● **Extracted information**:
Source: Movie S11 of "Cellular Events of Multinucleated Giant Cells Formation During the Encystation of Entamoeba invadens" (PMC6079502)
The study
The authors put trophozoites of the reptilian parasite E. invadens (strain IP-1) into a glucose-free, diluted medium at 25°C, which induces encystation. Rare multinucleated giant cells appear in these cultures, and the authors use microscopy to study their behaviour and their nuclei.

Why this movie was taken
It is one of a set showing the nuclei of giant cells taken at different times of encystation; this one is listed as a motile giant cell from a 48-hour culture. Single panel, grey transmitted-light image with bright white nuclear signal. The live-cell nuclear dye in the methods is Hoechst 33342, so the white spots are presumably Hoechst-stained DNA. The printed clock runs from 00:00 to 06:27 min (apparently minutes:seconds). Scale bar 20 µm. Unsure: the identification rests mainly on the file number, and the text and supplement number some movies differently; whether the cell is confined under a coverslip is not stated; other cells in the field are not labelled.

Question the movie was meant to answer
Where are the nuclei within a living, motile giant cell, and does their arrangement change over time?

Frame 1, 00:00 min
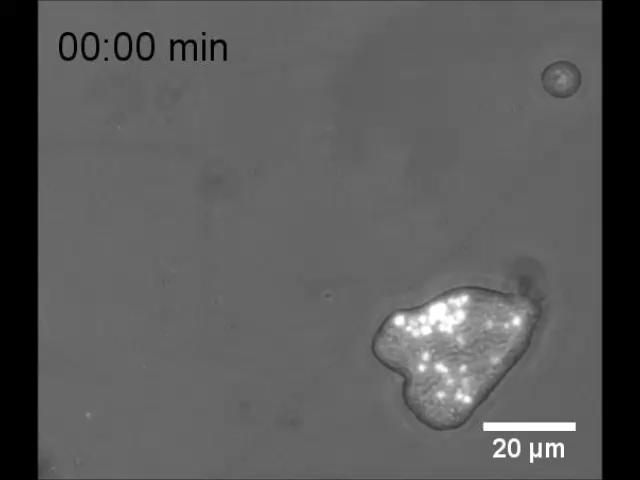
The cell is an *Entamoeba invadens* giant cell, a single amoeba holding many nuclei in one shared cytoplasm. In *Entamoeba* a trophozoite normally has one nucleus and a mature cyst about four (PMC8074197). In the glucose-free, diluted medium most trophozoites are expected to round up and build a chitin wall, but this cell, 48 hours in, is unwalled in shape: it is about 38 µm long and 27 µm wide, irregular and spread into two blunt lobes.

In *Entamoeba* generally, actin and myosin contract the cortex, mainly at the rear, and the resulting pressure fills blebs and broad pseudopods (PMC11302856). Work on *E. histolytica* finds no microtubule structures except the mitotic spindle (PMC13071381), so nuclei are probably carried by cytoplasmic flow rather than held on a cytoplasmic microtubule scaffold. The movie tests whether they keep their places as the cell crawls.

At the start, the nuclei, presumably Hoechst-stained, are unevenly distributed. Many crowd under one margin, extending into the base of one lobe; a looser group occupies the other lobe, and a few lie near the opposite corner. At least 28 spots can be told apart and more are merged in the crowd, so the total is probably above 30, although small spots need not be whole nuclei. Both lobe tips are almost free of nuclei. Dark material clings to the opposite corner, possibly the rear, but one frame cannot establish polarity. The small round neighbour, about 9 µm wide, shows no bright nuclear spot and may be a cyst or a rounded trophozoite.

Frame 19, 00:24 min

● **Exercise instructions**:
Repeat the records word for word, skipping pictures.

● **Your response**:
Source: Movie S11 of "Cellular Events of Multinucleated Giant Cells Formation During the Encystation of Entamoeba invadens" (PMC6079502)
The study
The authors put trophozoites of the reptilian parasite E. invadens (strain IP-1) into a glucose-free, diluted medium at 25°C, which induces encystation. Rare multinucleated giant cells appear in these cultures, and the authors use microscopy to study their behaviour and their nuclei.

Why this movie was taken
It is one of a set showing the nuclei of giant cells taken at different times of encystation; this one is listed as a motile giant cell from a 48-hour culture. Single panel, grey transmitted-light image with bright white nuclear signal. The live-cell nuclear dye in the methods is Hoechst 33342, so the white spots are presumably Hoechst-stained DNA. The printed clock runs from 00:00 to 06:27 min (apparently minutes:seconds). Scale bar 20 µm. Unsure: the identification rests mainly on the file number, and the text and supplement number some movies differently; whether the cell is confined under a coverslip is not stated; other cells in the field are not labelled.

Question the movie was meant to answer
Where are the nuclei within a living, motile giant cell, and does their arrangement change over time?

Frame 1, 00:00 min
The cell is an *Entamoeba invadens* giant cell, a single amoeba holding many nuclei in one shared cytoplasm. In *Entamoeba* a trophozoite normally has one nucleus and a mature cyst about four (PMC8074197). In the glucose-free, diluted medium most trophozoites are expected to round up and build a chitin wall, but this cell, 48 hours in, is unwalled in shape: it is about 38 µm long and 27 µm wide, irregular and spread into two blunt lobes.

In *Entamoeba* generally, actin and myosin contract the cortex, mainly at the rear, and the resulting pressure fills blebs and broad pseudopods (PMC11302856). Work on *E. histolytica* finds no microtubule structures except the mitotic spindle (PMC13071381), so nuclei are probably carried by cytoplasmic flow rather than held on a cytoplasmic microtubule scaffold. The movie tests whether they keep their places as the cell crawls.

At the start, the nuclei, presumably Hoechst-stained, are unevenly distributed. Many crowd under one margin, extending into the base of one lobe; a looser group occupies the other lobe, and a few lie near the opposite corner. At least 28 spots can be told apart and more are merged in the crowd, so the total is probably above 30, although small spots need not be whole nuclei. Both lobe tips are almost free of nuclei. Dark material clings to the opposite corner, possibly the rear, but one frame cannot establish polarity. The small round neighbour, about 9 µm wide, shows no bright nuclear spot and may be a cyst or a rounded trophozoite.

Frame 19, 00:24 min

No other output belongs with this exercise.